= 1976 Davis Cup Americas Zone =

International tennis competition

The Americas Zone was one of the three regional zones of the 1976 Davis Cup.

This year's tournament saw all teams in the Americas Zone competing in one single bracket, with the previous North & Central America and South America sub-zones, and subsequently the Americas Inter-Zonal final, being eliminated. This brought the Americas Zone in line with the outline of the other zones, with the previous year's Americas sub-zone champions progressing to the new Americas main draw semifinals.

14 teams entered the Americas Zone in total, with 12 teams competing in the preliminary rounds to advance to the main draw and join the previous year's finalists South Africa and Chile.

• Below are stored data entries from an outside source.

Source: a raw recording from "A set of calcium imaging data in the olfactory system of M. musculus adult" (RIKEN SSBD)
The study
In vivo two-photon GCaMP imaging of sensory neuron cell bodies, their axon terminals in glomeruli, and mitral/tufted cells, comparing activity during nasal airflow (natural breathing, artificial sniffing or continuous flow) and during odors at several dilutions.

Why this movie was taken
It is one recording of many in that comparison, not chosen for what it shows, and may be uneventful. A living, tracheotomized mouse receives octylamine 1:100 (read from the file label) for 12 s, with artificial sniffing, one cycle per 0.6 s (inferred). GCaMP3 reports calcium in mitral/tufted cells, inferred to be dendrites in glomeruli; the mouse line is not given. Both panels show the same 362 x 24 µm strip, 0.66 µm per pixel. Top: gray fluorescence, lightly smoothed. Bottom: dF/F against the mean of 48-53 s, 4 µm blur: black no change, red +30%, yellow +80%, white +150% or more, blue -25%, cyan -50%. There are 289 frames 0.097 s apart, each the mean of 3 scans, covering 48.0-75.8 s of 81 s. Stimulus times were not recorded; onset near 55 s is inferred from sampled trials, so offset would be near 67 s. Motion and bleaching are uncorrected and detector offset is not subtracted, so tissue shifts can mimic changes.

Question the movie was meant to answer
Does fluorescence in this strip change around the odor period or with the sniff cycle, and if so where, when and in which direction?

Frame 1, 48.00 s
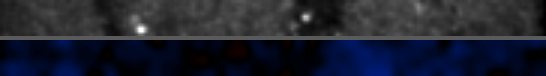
Mitral and tufted cells, the output neurons of the olfactory bulb, send apical dendritic tufts into glomeruli, where sensory axons sharing one odorant receptor release glutamate onto them. Juxtaglomerular interneurons shape that input, so odor can either excite or suppress a tuft. Calcium enters dendrites during synaptic drive and spikes, and GCaMP3 reports it with a lag of tenths of a second. Airflow alone can also drive the system, since some sensory neurons respond to mechanical stimulation or residual odor; each 0.6 s artificial sniff could therefore leave a calcium ripple even in clean air. Octylamine will test whether particular glomeruli depart from that rhythm.

Here, about 7 s before the inferred onset, the tufts are at rest or within the sniff cycle. Dim, finely textured neuropil forms broad territories, probably glomeruli, parted by two darker gaps that may be vessels or periglomerular borders. The compact bright spots beside or within the gaps could be small labelled processes or autofluorescent deposits. Neuropil just beyond the second gap lies modestly below its 48-53 s mean, while the middle territory is near it. That could be a low point between sniff-driven calcium rises in one glomerulus, but one frame cannot separate this from noise or tissue movement.

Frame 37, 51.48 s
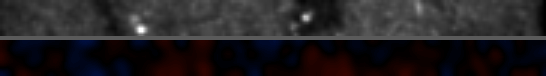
The mitral and tufted dendrites beyond the second gap are already following the airflow: their calcium rises and falls with nearly every artificial sniff, about 3.5 s and more before the inferred odor onset. Six small peaks, at 48.39, 48.97, 49.54, 50.12, 50.80 and 51.38 s, come about 0.6 s apart. The cycle averages about 5% either side of the mean, reaching 14% at 48.97 s and falling to about -7% between peaks, so 50.32 s is simply a trough. There is no sustained change on top of it.

This supports my earlier idea of a low point between sniff-driven rises. Sensory axons responding to nasal pressure, or to traces of odor in the air, would both produce it, and the movie cannot separate them. In other mouse bulbs GCaMP3 also carries a signal at the breathing rate before odor (PMC4429559). The other territories show hardly any such cycle, 1-2% at most. That restriction to one glomerulus argues for synaptic input to receptor-matched tufts and against breathing or pulse moving the whole tissue; the compact spots are steady at this rate.

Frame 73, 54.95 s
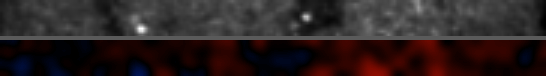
The mitral and tufted tufts beyond the second gap are still cycling with the sniff and have not yet begun an odor response. Small calcium peaks return near 51.96, 52.54, 53.12, 53.79 and 54.37 s, with troughs of about -5 to -7% between most of them. The weak rise at 54.95 s is the next one: it reaches only about 7%, less than the 14% peak at 48.97 s, and arrives on schedule. A steady train of input, one pulse per sniff, explains it without odor.

The first territory shows a separate small swing, to about 8% at 53.60 s and 5% near 54.2 s, before returning to baseline; it is brief and could be spontaneous input. The middle and far territories remain within about 5% of baseline. Because the cycle stays confined to one stretch of neuropil while the compact spots hold still, it probably reflects local synaptic drive and not a shared movement.

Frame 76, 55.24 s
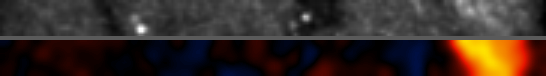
The mitral and tufted dendrites of what is probably a single glomerulus have switched on abruptly at the far end of the strip. Their calcium signal is near baseline at 55.05 s, averages about 12% by 55.14 s and about 65% by 55.24 s. The active neuropil spans up to about 50 µm, plausible for a slice through a mouse glomerulus, and brightens in streaks that may be dendritic branches. Such a fast, shared rise suggests synchronous glutamate input from sensory axons, probably amplified by dendritic excitation and spiking.

The sharp oblique edge shows that the territory beyond the second gap holds at least two functional units, since the sniff-locked cycle belongs to the nearer one. That one passes an ordinary peak at 55.05 s and is now falling through baseline, as it does in every cycle, so its faint negative patches cannot yet be called inhibition.

Steady compact spots make movement unlikely. The timing fits octylamine arriving, but one event cannot yet exclude a spontaneous or airflow-driven burst.

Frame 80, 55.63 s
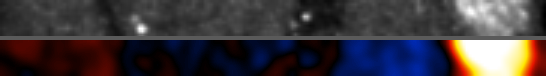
The mitral and tufted tufts of the active glomerulus keep gaining calcium, then crest, while those of the neighbouring glomerulus lose calcium. In the active one, dF/F passes 100% by 55.34 s and reaches 150% or more over much of the neuropil by 55.43 s. The raw brightness crests at 55.53 s, so the climb has ended and is not merely hidden by the saturated dF/F scale. Its borders barely move, as expected if receptor-matched axons drive one glomerulus without exciting its neighbour.

Next door, the ordinary fall after the sniff peak at 55.05 s does not turn round. The signal reaches about -7% at 55.43 s, the usual trough, and goes on down to about -12% by 55.63 s, when the next sniff peak was due. This missing peak is better evidence for suppression than the depth alone. Juxtaglomerular interneurons driven by the strong glomerulus could be responsible, or octylamine could be reducing this glomerulus's own sensory input. Because a normal fall was already under way, the delay behind the excitation cannot be timed precisely. The weak positive signal in the first territory, about 5%, is still within earlier fluctuations.

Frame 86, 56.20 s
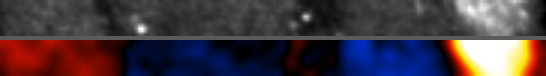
The strongly driven glomerulus takes a second pulse of calcium, probably from a second sniff. Its signal sags from its crest at 55.53 s to about 120% at 55.82 s, then climbs back to 150% or more over most of the neuropil by 56.01-56.11 s. The crests are about 0.55 s apart, as expected if axonal glutamate release renews at each inhalation, with GCaMP3's decay partly bridging the gap.

The first territory's tufts now gain calcium in steps, from about 5% at 55.63 s to 10% at 55.82 s, level until 56.01 s, then up to about 17% across most of their neuropil by 56.20 s. My earlier reading of ordinary fluctuation now looks too cautious: this is probably a slower, weaker excitation, perhaps from sensory axons less sensitive to octylamine.

The glomerulus next to the strong responder stays about 13-15% below baseline, lower than any of its earlier troughs, and its sniff cycle has almost vanished. Losing the rhythm as well as the level fits sustained suppression of sniff-driven input better than a passing swing. The middle territory is faintly negative, by 2-5%, too weakly to call inhibition alone. Stable compact spots argue against sideways movement.

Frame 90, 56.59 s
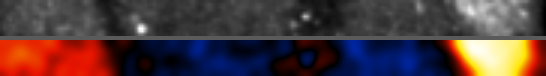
The first territory's mitral and tufted tufts are now clearly excited, while the strongly driven glomerulus is losing calcium. Calcium in the first territory climbs from about 17% to 33% above baseline by 56.40 s, then levels off until 56.59 s. This is another step followed by a plateau, about 0.6 s after the last, so each sniff seems to add calcium. The rise covers most of its neuropil and stops near the first dark gap. Weaker axonal drive that has to sum over several sniffs could explain the delay, as could early inhibition that slowly lifts.

The strong glomerulus falls from about 150% to 117-119% at 56.40-56.49 s, then makes a small third crest of about 125% at 56.59 s. Crests at 55.53, 56.1 and 56.59 s, about one sniff apart, support sniff-locked input, while their final decline suggests adaptation or feedback inhibition.

Its neighbour remains about 10-14% below baseline without its usual cycle, and the middle territory stays faintly negative. Opposite changes at the two ends, with compact spots in place, argue against a uniform focus shift.

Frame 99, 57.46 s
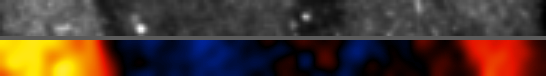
The strong responder's mitral and tufted tufts are losing their drive while the first territory's tufts take over as the most active. In the strong glomerulus calcium falls without rebound, from about 125% above baseline at 56.59 s to 65% at 57.07 s and 33% at 57.46 s. It halves in roughly 0.4 s. GCaMP3 can halve in about 0.2 s after brief spike trains in cortical slices (PMC3465963), so calcium entry is collapsing but need not have stopped at once. With odor presumably still flowing, sensory adaptation, presynaptic inhibition of axon terminals or depolarization block could explain this. No fourth crest appears when the next sniff is due, so the three-sniff response has been shut off and not merely paused between inhalations.

The first territory climbs from about 33% to 67% by 57.07 s, holds near 65% until 57.27 s, then reaches 74%. This continues its stepwise rise, and a bright streak, perhaps a dendritic branch, stands out.

The strong responder's neighbour returns toward baseline as that glomerulus fades, which fits inhibition relayed from it, though timing alone cannot prove it. The middle territory stays faintly negative.

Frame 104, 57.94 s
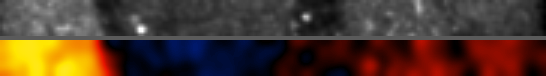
The mitral and tufted tufts next to the strong responder come out of suppression and move above baseline. Their neuropil is still mixed, within a few percent of baseline, until 57.75 s; a weak rise then spreads across most of it, reaching about 11% by 57.94 s, with a few fine processes, perhaps dendrites, standing out in the raw signal. Release from juxtaglomerular inhibition, with rebound or ongoing axonal input, could explain it. This territory carried sniff-driven input before odor, so the return of that input is the simplest reading.

The strong glomerulus continues down, more slowly, from about 33% to 17%, still without a rebound. The opposite directions of these adjoining territories argue against a shared focus shift.

The first territory's tufts reach about 81% at 57.56 s, then ease to about 74% by 57.94 s. This pause between sniffs resembles the earlier plateaus, so a small sniff-timed component probably rides on its sustained drive. The middle territory stays about 5% negative.

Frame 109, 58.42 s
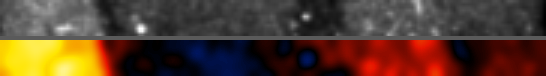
The mitral and tufted tufts next to the former strong responder move from release into a definite calcium rise. After a small dip near 58.14 s, their signal climbs over about 0.3 s from roughly 7% to 21% above baseline. Most of the neuropil brightens together, up to the oblique border, with fine dendrite-like processes standing out. The rise already exceeds every pre-odor sniff peak in this territory, the largest of which was 14%, so it is more than a return to the resting cycle. Renewed excitation, by rebound from inhibition or by sensory input no longer masked, fits; persistence would favour odor drive.

Across that border, the strong glomerulus slips to about 9%, still without re-excitation. The first territory steps from about 74% to 87-88% by 58.23 s and holds there, about one sniff after its previous step, so its drive is sustained and still pulsed. The middle territory stays weakly negative but is patchier, with its margins near baseline. A compact spot in the second gap dims modestly, so a slight focus shift could colour the weakest changes, but not these opposite trends.

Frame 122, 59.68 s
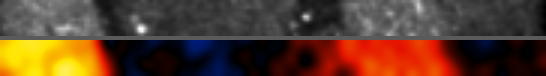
The mitral and tufted tufts next to the former strong responder are now in sustained excitation, delivered in sniff-timed pulses. Their calcium peaks at about 26% at 58.62 s, sags to 18% at 58.91 s, peaks again at about 33% at 59.20-59.29 s and is rising once more, at 36%, by 59.68 s. The peaks are about 0.6 s apart, matching the cycle this glomerulus showed before odor, but each stands on a higher floor. The rise fills the neuropil between the second gap and the oblique border and has outlasted any earlier swing. Sensory input no longer masked by inhibition fits better than a brief rebound, though slow recruitment would look similar.

The strong glomerulus settles to baseline, so its tufts stay silent while odor is presumably still flowing. The first territory peaks near 89% at 58.71-58.81 s, then dips to 75% at 59.10 s and returns to 81% at 59.29 s, so it too carries a sniff-rate ripple as it passes its maximum. The middle territory drifts back toward baseline, which weakens any case for inhibition there.

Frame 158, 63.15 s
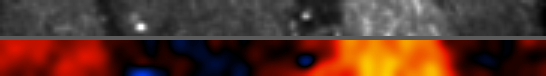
The mitral and tufted tufts of the first territory gradually lose their calcium while those next to the former strong responder keep gaining it, so the lead passes between glomeruli with odor presumably still flowing. The first territory falls from about 77% above baseline to 54% by 60.84 s and about 21% by 63.15 s. Taking nearly 2 s to halve, it fades much more slowly than GCaMP3 decays, so drive is probably tapering rather than stopping, through receptor adaptation or growing inhibition.

The other glomerulus climbs from about 36% to 57%, one sniff at a time: peaks near 59.87, 60.45, 61.13, 61.71 and 62.29 s grow from 42% to 61%, with dendrite-like processes brightening inside a steady border. A rise lasting nearly five seconds makes simple post-inhibitory rebound unlikely; repeated sensory input that sums or is progressively unmasked fits better.

The former strong responder stays near baseline, and the middle territory is patchy. The tissue slides by about 1 µm during this interval, which explains the negative patch beside the brightest compact spot, and the spot in the second gap dims by about a tenth. A slide this small cannot produce such large opposite trends.

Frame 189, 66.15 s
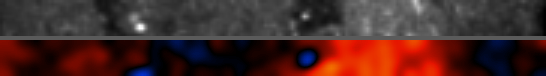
The mitral and tufted tufts next to the former strong responder pass their highest level but remain rhythmically driven. Their calcium peaks at about 65% at 63.44 and 64.02 s, then at about 55% at 64.60, 65.28 and 65.86 s, with troughs deepening from 48% to about 33%. The low value at 66.15 s is mostly one of these troughs. The average therefore eases from about 57% to 43% while the sniff-locked swing grows. Such pulses every 0.6 s point to fresh sensory input at each sniff. Receptor adaptation or growing inhibition may be removing a sustained component, so that the pulses stand out more clearly.

The first territory pauses near 22-25% until about 64.12 s, then fades to about 8%, with a 2% ripple at the same rate, consistent with tapering input. The former strong responder remains near baseline, with a weak negative patch too small to call suppression.

A thin curved process in the second gap stays about 40-50% above baseline, perhaps an active dendrite belonging to the excited glomerulus, but low baseline fluorescence or tissue drift could exaggerate it.

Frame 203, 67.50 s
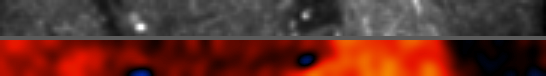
The mitral and tufted tufts of the middle and first territories gain calcium together just after the inferred end of the odor, which looks like an offset response. The middle territory, close to baseline throughout the odor period, rises from about 2% at 66.92 s to 9% at 67.31 s and 11% by 67.50 s across most of its neuropil. The first territory reverses its decline, from about 10% at 67.21 s to 21% by 67.50 s. Both changes are weak but broad. The same paired rise occurs in three repeat trials, with the middle territory rising 12.1-12.2 s after the strong glomerulus fires in every one, which matches a 12 s exposure. Release from odor-driven inhibition, or renewed airflow input once octylamine leaves the receptors, could cause it. Responses to odor offset are known but rare among mouse glomeruli (PMC3578271).

The strong responder's neighbour continues its sniff-locked pulses, with peaks at about 44% at 66.5 s and 52% at 67.02 s and troughs near 30%. The jump at 67.02 s is one of this train, so it owes nothing to the offset. The former strong responder stays near baseline, arguing against a uniform brightening, and the slow tissue slide had already levelled off.

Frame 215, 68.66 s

The winner of the main draw went on to compete in the Inter-Zonal Zone against the winners of the Eastern Zone and Europe Zone.

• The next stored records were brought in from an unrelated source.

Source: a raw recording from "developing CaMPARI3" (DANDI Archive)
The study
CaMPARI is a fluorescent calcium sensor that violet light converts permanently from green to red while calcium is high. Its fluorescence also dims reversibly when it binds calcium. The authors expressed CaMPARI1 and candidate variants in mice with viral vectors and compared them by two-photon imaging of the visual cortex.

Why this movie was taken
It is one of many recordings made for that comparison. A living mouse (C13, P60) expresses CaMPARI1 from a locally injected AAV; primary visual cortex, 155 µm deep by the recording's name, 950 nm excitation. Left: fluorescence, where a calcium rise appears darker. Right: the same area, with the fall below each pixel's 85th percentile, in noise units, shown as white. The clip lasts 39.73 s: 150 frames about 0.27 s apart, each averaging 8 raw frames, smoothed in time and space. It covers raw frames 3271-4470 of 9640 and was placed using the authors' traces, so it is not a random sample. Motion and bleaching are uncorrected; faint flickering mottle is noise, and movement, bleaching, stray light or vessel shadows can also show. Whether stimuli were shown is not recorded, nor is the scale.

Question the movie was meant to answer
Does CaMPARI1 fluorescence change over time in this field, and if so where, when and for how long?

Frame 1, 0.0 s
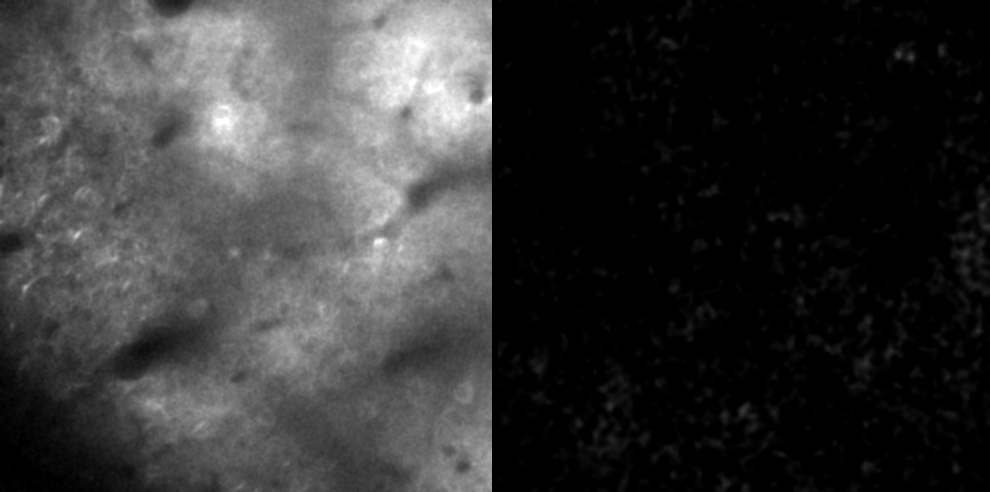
Neurons at one shallow depth, probably layer 2/3, are making CaMPARI1 from the injected virus, so its fluorescence outlines cell bodies and the dense felt of dendrites and axons (neuropil) between them. A few somata appear as rings around a dim centre, as expected if the sensor is kept out of the nucleus. The dark streaks and spots are probably blood vessels, whose plasma and red cells carry no sensor and shade the tissue beneath them. The orientation of the field is not recorded, so upper, lower, medial and lateral here name only sides of this field.

When these neurons fire, voltage-gated channels admit calcium, which binds the sensor's calmodulin domain. Calmodulin then grips its partner peptide and strains the fluorescent protein so that it dims, recovering as pumps and exchangers clear the calcium. Activity should therefore appear as transient darkening: confined to a soma if one cell fires, or spread through neuropil if many inputs and processes are active together.

At this moment the tissue looks close to its resting, low-calcium state. The dimming map holds faint mottle, slightly denser in the neuropil near the lateral edge beside the large vessel and in the dimmer lower tissue, and one small two-lobed cluster in the brightest patch. That cluster could be lingering calcium in one cell, whereas noise explains the mottle equally well.

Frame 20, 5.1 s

Chile defeated South Africa in the final and progressed to the Inter-Zonal Zone.

==Preliminary rounds==

===First round===
Mexico vs. Caribbean/West Indies

Canada vs. Colombia

Peru vs. Uruguay

===Qualifying round===
United States vs. Venezuela

Mexico vs. Canada

Brazil vs. Peru

Ecuador vs. Argentina

==Main draw==

===Quarterfinals===
Mexico vs. United States

Argentina vs. Brazil

===Semifinals===
South Africa vs. Mexico

For the second year in succession, due to their opposition to the apartheid policies of the South African government, Mexico withdrew from their tie against South Africa. As a result Mexico defaulted the tie and South Africa were declared the winners by default.